Если Алексей Евграфович был недоволен матерью или мной, он не кричал и не бранился, а переставал разговаривать с ней или со мной на день-два, а иногда и на неделю. Такое его молчание было мне всегда очень тяжело и неприятно, мать тоже страдала от этого. Проснувшись утром, он любил, когда я прибегала к нему в постель, дурачился со мной, заставлял рассказывать ему сказки или говорить стихи. Родителей своих я очень любила, считала, что мама у меня самая хорошая, а папа всех умней, что он все знает лучше, чем все другие папы. С ним я всегда чувствовала себя в полной безопасности, с ним я ничего не боялась, он все может, от всего спасет.
Елизавета Евграфовна иначе обращалась со своими сыновьями: она и кричала на них, и наказывала, редко их ласкала, иногда высмеивала, когда они болели, она не сидела около них. Это, конечно, можно было понять, учитывая ее занятость. Но я, конечно, сравнивала свою мать с теткой и больше всего боялась, что вдруг мои мама и папа умрут и меня отдадут тете Лизе!

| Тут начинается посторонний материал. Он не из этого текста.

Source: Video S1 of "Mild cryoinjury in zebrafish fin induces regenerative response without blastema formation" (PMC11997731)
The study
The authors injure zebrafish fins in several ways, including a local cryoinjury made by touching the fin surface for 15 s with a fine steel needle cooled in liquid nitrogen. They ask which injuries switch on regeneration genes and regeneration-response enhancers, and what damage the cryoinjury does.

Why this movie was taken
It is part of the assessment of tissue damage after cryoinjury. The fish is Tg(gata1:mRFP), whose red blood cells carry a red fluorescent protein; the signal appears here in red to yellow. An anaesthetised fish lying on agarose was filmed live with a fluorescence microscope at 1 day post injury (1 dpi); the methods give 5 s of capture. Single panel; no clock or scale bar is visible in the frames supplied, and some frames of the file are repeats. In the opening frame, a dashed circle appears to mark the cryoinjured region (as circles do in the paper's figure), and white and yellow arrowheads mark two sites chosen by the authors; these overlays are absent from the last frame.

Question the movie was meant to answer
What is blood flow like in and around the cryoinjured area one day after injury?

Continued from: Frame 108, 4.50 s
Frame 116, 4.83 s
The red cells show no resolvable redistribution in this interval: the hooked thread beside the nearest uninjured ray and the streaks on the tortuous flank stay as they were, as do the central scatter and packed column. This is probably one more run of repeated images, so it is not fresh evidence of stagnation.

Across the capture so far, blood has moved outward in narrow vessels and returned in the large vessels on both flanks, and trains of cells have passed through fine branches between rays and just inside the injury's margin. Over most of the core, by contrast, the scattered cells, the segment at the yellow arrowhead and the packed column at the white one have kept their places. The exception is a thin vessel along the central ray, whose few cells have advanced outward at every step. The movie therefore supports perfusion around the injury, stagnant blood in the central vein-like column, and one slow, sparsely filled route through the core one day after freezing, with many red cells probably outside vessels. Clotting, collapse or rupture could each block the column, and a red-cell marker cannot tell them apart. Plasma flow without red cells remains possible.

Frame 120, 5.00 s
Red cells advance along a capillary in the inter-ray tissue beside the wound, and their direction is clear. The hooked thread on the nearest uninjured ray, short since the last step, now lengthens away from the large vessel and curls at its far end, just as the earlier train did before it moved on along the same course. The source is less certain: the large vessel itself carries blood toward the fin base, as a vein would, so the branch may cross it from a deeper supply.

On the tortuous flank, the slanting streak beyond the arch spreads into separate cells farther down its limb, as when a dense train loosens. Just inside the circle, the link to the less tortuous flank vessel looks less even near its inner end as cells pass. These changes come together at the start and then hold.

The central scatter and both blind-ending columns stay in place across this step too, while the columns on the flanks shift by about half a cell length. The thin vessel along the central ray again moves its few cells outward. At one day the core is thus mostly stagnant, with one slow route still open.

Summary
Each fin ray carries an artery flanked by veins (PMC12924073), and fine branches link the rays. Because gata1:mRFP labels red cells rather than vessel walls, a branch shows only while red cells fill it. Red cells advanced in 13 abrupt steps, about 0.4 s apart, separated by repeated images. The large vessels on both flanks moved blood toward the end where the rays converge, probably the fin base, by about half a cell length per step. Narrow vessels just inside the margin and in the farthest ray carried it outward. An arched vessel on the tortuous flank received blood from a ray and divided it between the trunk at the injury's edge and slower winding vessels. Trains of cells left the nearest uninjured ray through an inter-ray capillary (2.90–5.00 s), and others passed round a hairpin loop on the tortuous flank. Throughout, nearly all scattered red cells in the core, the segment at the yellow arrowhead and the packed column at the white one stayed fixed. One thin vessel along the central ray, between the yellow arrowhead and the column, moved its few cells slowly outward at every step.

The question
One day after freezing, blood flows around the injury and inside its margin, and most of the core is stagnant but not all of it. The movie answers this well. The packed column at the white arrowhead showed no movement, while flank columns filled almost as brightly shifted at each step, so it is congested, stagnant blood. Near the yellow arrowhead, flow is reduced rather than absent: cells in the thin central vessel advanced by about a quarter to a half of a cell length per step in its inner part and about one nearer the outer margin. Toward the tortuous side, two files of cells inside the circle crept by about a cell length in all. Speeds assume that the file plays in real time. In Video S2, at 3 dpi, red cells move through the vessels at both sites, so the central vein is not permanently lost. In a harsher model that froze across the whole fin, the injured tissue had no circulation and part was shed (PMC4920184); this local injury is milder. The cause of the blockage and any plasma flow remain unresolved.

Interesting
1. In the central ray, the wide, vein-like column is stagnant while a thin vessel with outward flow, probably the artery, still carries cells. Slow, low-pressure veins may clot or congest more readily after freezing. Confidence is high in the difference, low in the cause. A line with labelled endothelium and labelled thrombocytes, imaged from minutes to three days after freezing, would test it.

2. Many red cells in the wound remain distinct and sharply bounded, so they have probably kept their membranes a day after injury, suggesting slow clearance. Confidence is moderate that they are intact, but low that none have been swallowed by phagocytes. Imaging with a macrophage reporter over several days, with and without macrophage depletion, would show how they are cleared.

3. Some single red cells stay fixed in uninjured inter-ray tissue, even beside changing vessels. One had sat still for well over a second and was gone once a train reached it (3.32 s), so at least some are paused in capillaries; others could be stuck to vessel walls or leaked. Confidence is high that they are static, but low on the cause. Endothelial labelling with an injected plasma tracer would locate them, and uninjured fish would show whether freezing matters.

Зима близилась к концу, диссертация Алексея Евграфовича была написана и представлена к защите. Тридцати пяти лет Алексей Евграфович стал доктором. Научная работа его все ширилась, появлялись все новые ученики. Кроме Университета, он преподавал в 1891–1894 годах органическую химию в Михайловской артиллерийской академии и артиллерийском училище. В училище до него химия была в загоне, юнкера относились к ней спустя рукава. Когда же настало время экзаменов, Алексей Евграфович стал требовать от них настоящих знаний, а так как их не было, то он поставил двойки почти всему курсу. Юнкера подняли бунт: «Как, из-за какой-то органической химии получать двойки! Где это видано!» — и пошли с жалобой к директору. Директор был человек неглупый, он выслушал юнкеров, выслушал Алексея Евграфовича, понял, что последний совершенно прав и приказал всем в кратчайший срок ликвидировать двойки и впредь относиться к органической химии со всей серьезностью, так как для артиллериста эта наука является одной из важнейших. В следующие годы юнкера относились уже с подобающим уважением и к органической химии, и к самому Алексею Евграфовичу и двоек больше не получали. В Артиллерийской академии он приобрел учеников: Владимира Николаевича Ипатьева[113], Алексея Васильевича Сапожникова[114] и Николая Михайловича Витторфа[115], которые впоследствии все были профессорами, а Ипатьев — академиком.
Путь от Университета до Артиллерийского училища и Академии, находившихся на Выборгской стороне, был не близкий, я помню, что в дни лекций отец вставал в семь часов, пил чай и уезжал. Он не пропускал этих занятий, даже когда был болен. Помню, что он ездил однажды на лекции больной ангиной, мы с матерью узнали об этом, только когда он поправился. В те времена он вообще не любил говорить о том, что ему нездоровится, и продолжал работать, не обращая внимания на болезни. В молодости я вспомнила такое поведение Алексея Евграфовича, оно мне очень импонировало, и я в этом отношении всегда старалась ему подражать.